Data Availability Committees
Data availability solutions based on committees assign the responsibility for verifying transaction data availability to a relatively small group of trusted nodes known as Data Availability Committees (DAC). Committee nodes store complete copies of block transaction data and indicate that the data is indeed fully available by publishing cryptographic signatures on the main chain. In this way, light clients can verify these signatures at low cost, ensuring that the data from committee nodes is available without having to actually handle or store the data themselves.
The fundamental trade-off of data availability committees is that light clients must trust that committee nodes will correctly issue data availability signals. Relying on centralized permissioned committees introduces a certain degree of centralization risk and single points of failure to the network. Using DAC technology composed of Proof-of-Stake validators and imposing severe penalties for misconduct can reduce but not completely eliminate the trust requirements for light clients.
Data Sharding
In data sharding schemes, transaction data is divided into multiple shards, and light clients perform probabilistic sampling from all shards to verify the data availability of the entire system. However, implementing cross-shard sampling often significantly increases the complexity of data availability protocols and may require complex network topologies to prevent single points of failure.
Succinct Proofs
Emerging cryptographic proofs like zero-knowledge proofs and zk-SNARKs can be used to prove the validity of state transitions in a block without revealing any underlying transaction data. For example, validity proofs can demonstrate that roll-up block transitions are entirely valid without disclosing any private transaction data used by the roll-up itself.

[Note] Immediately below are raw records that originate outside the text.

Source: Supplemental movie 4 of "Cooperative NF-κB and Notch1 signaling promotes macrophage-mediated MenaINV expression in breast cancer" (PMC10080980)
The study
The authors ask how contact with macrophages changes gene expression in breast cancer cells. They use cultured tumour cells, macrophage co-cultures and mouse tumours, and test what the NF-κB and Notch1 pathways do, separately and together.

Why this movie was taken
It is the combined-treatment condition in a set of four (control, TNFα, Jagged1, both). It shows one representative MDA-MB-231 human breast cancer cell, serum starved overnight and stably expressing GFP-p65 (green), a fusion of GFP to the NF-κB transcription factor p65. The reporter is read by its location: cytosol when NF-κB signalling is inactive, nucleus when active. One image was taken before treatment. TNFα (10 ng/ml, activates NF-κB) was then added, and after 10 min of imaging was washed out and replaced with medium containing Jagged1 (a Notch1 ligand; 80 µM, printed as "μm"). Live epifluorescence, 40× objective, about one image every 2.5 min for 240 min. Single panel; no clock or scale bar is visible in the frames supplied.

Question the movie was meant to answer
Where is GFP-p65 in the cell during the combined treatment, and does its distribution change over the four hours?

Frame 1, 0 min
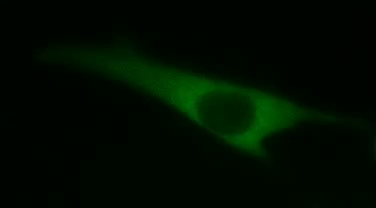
This MDA-MB-231 cell is holding its NF-κB in reserve: GFP-p65 fills the cytoplasm and is largely excluded from the nucleus, which stands out as a dark oval in the cell body, at roughly 0.4 of the cytoplasmic signal. Some of that faint signal may be cytoplasm above and below the nucleus, since epifluorescence collects out-of-focus light.

From other work, p65, usually paired with p50, is retained by IκB proteins, which mask its nuclear localisation signal and favour export. TNFα binding to TNFR1 activates the IKK complex, which marks IκBα for destruction and frees p65 to enter the nucleus, typically within tens of minutes. There p65 induces its own inhibitor; newly made IκBα can strip it from DNA and carry it back out. A sustained TNFα stimulus can therefore give oscillations, whereas a short pulse gives a single peak (PMC2848210). Jagged1 instead triggers cleavage of Notch1, whose intracellular domain enters the nucleus as a transcriptional co-activator. The experiment asks where p65 goes, and for how long, when Jagged1 follows a 10-min TNFα pulse.

The cell is spindle-shaped, with a long process at one end and a thinner one at the other, the mesenchymal form typical of this line. Serum starvation has probably helped keep basal signalling low, giving a clear baseline for detecting nuclear entry.

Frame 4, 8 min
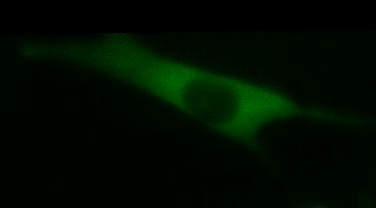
About 8 min in, with TNFα present, the cell still keeps its p65 in the cytoplasm, with no detectable import. The nucleus holds at about 0.4 of the cytoplasmic signal, as at the start, and its interior has not brightened. Its softer edge is therefore more likely a small focus change than the first p65 entering, and the cell's lower corner has blurred too.

A lag is expected. In other cells, TNFR1 must first assemble its signalling complex and activate IKK, which then has IκBα phosphorylated, ubiquitinated and degraded; p65 accumulates in the nucleus only after enough inhibitor is lost. Those steps are probably under way here, but GFP-p65 reports only location and cannot show them. Jagged1 has not yet been added, so anything seen so far cannot be attributed to it.

The cell meanwhile reaches out: its broad process extends, its tip becomes brighter, and the nucleus shifts the same way while the base of the thinner process stays put. This is probably ordinary protrusion, though a TNFα effect cannot be excluded.

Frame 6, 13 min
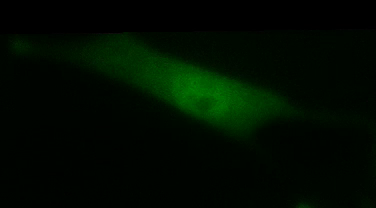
NF-κB has switched on: p65 has moved into the nucleus within about 5 min. The nucleus was still dark at 8 min, nearly matched the cytoplasm by 10 min, and is now about 1.7 times as bright as it, while the cytoplasm and the thin process have dimmed. The cell's total fluorescence is almost unchanged, and blur alone would not reverse the contrast, so this is real redistribution of existing GFP-p65, too fast to be new synthesis. A darker patch inside the nucleus is probably a nucleolus, which p65 largely fails to enter; its visibility supports a truly nuclear signal.

The abruptness suggests that IκBα has now fallen low enough to expose p65's nuclear localisation signal, letting importins carry it through the pores faster than it is exported. The medium change to Jagged1 is due at about this time, but entry was well advanced by 10 min, so TNFα is the likely driver; Notch1 signalling would scarcely have had time to contribute.

The broad process has kept extending, and the nucleus has followed it.

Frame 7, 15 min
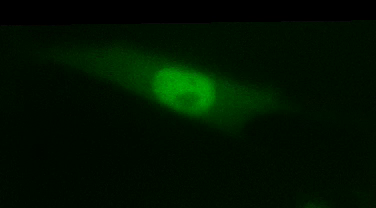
Most of the rise is done: this cell's p65 is now strongly concentrated in the nucleus. GFP-p65 fills a sharply bounded nucleus about three times brighter than the nearby cytoplasm, while the cell body has dimmed further. That opposite change points to p65 draining from one compartment into the other, although sharper focus on the nucleus may exaggerate the contrast. The dark patch inside the nucleus is clearer, which strengthens its reading as a nucleolus within p65-filled nucleoplasm.

Import still greatly exceeds export, probably because IκBα is now largely degraded and its resynthesis has not caught up; binding to DNA may also help hold p65 inside. The nucleus gains only a little more signal than in each of the two preceding intervals, so this continues the same influx and is not a new burst. The background brightens abruptly and the field shifts at this point, which probably marks the wash and medium change, so the real gap could be longer than 2.5 min. If so, Jagged1 has only just arrived, and this influx still fits TNFα signalling begun before the wash, which removes ligand but not active IKK.

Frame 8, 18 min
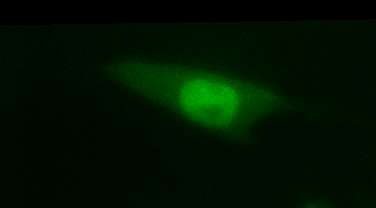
P65 stays concentrated in the nucleus; the new event is that the cell has pulled in. The long process has retracted toward the cell body, while the nucleus has shifted toward the opposite end and become shorter and rounder. A neighbouring cell at the edge of the field has stayed put, so this is movement within the cell, not stage drift. The retracted end also has a clear tip and brighter cytoplasm, so it has not simply faded from view.

Such a fast retraction probably means adhesions at that end released and actomyosin tension drew it in. TNFα can raise Rho-driven contractility in other cells, but disturbance from the medium change, or ordinary migration, could do the same.

The nucleus and cytoplasm both look slightly brighter. A shortened, thicker cell would give that in epifluorescence, so I read neither further import nor p65 returning. IκBα feedback has not visibly begun to clear the nucleus.

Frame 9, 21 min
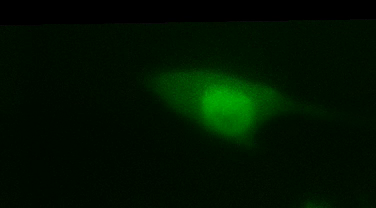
The cell keeps pulling its body toward the thinner process while p65 stays mostly nuclear. The broad end has retracted again, farther than the nucleus has moved, so the cell is still shortening. The nucleus has advanced the same way and become rounder, while the neighbour has not moved. The thinner process now shows as a continuous strand, so that end probably remains anchored while actomyosin contraction draws in the other. Because the movement has continued in one direction, it looks more like rear retraction during migration than a single recoil from the medium change, though slow contraction without net migration remains possible.

The nucleus-to-cytoplasm contrast is slightly lower, and the nucleolar patch is less distinct. The nuclear edge has blurred too, so thickening and a focus change probably explain this better than export. In other cells, resynthesised IκBα usually takes longer to clear p65, and nothing here separates a Jagged1 effect from the TNFα response.

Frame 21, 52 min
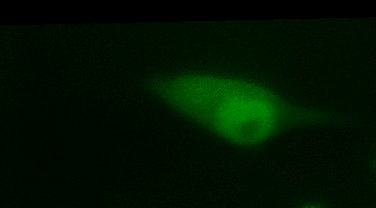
The NF-κB response has passed its peak, and p65 has partly returned to the cytoplasm. Nuclear GFP-p65 falls by about a fifth from 21 to about 44 min while the cytoplasm behind the nucleus brightens; both then level off to 52 min, leaving the nucleus about 1.7 times as bright as its surroundings. The cell's total fluorescence hardly changes, so bleaching is not the cause, and blur is unlikely because the nucleolar patch has become clearer. Nuclear spreading or cell thickening could contribute, but net export fits best.

With TNFα washed out, IKK activity has probably fallen, letting newly made IκBα accumulate, enter the nucleus and carry p65 out. The slow exit, compared with the rapid entry, suits a feedback that needs transcription and translation. The levelling from about 44 min suggests that export has already slowed to match import, with substantial p65 still nuclear; whether Jagged1 is prolonging that cannot be judged from this cell alone.

The broad end has stopped retracting, which weakens my reading of sustained rear retraction. The nucleus nevertheless keeps shifting toward the thinner process, and a small protrusion beside it is withdrawn after 41 min, so the cell is still remodelling.

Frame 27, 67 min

However, fundamentally, the data still needs to be available somewhere for full nodes to accurately update their local state. If block producers completely fail to provide the underlying transaction data of a block, full nodes cannot accurately track the latest state balances and integrity. Succinct proofs can guarantee the validity of state changes but cannot ensure the availability of the underlying data driving those changes.
Conclusion
As blockchain transaction volumes expand and the transition to advanced architectures like sharding and roll-ups occurs, data availability is a critical challenge that must be addressed. However, it is encouraging that with the development of decentralized blockchain networks, there are multiple viable pathways to achieve data availability, preventing this issue from becoming a permanent barrier to scalability and censorship resistance.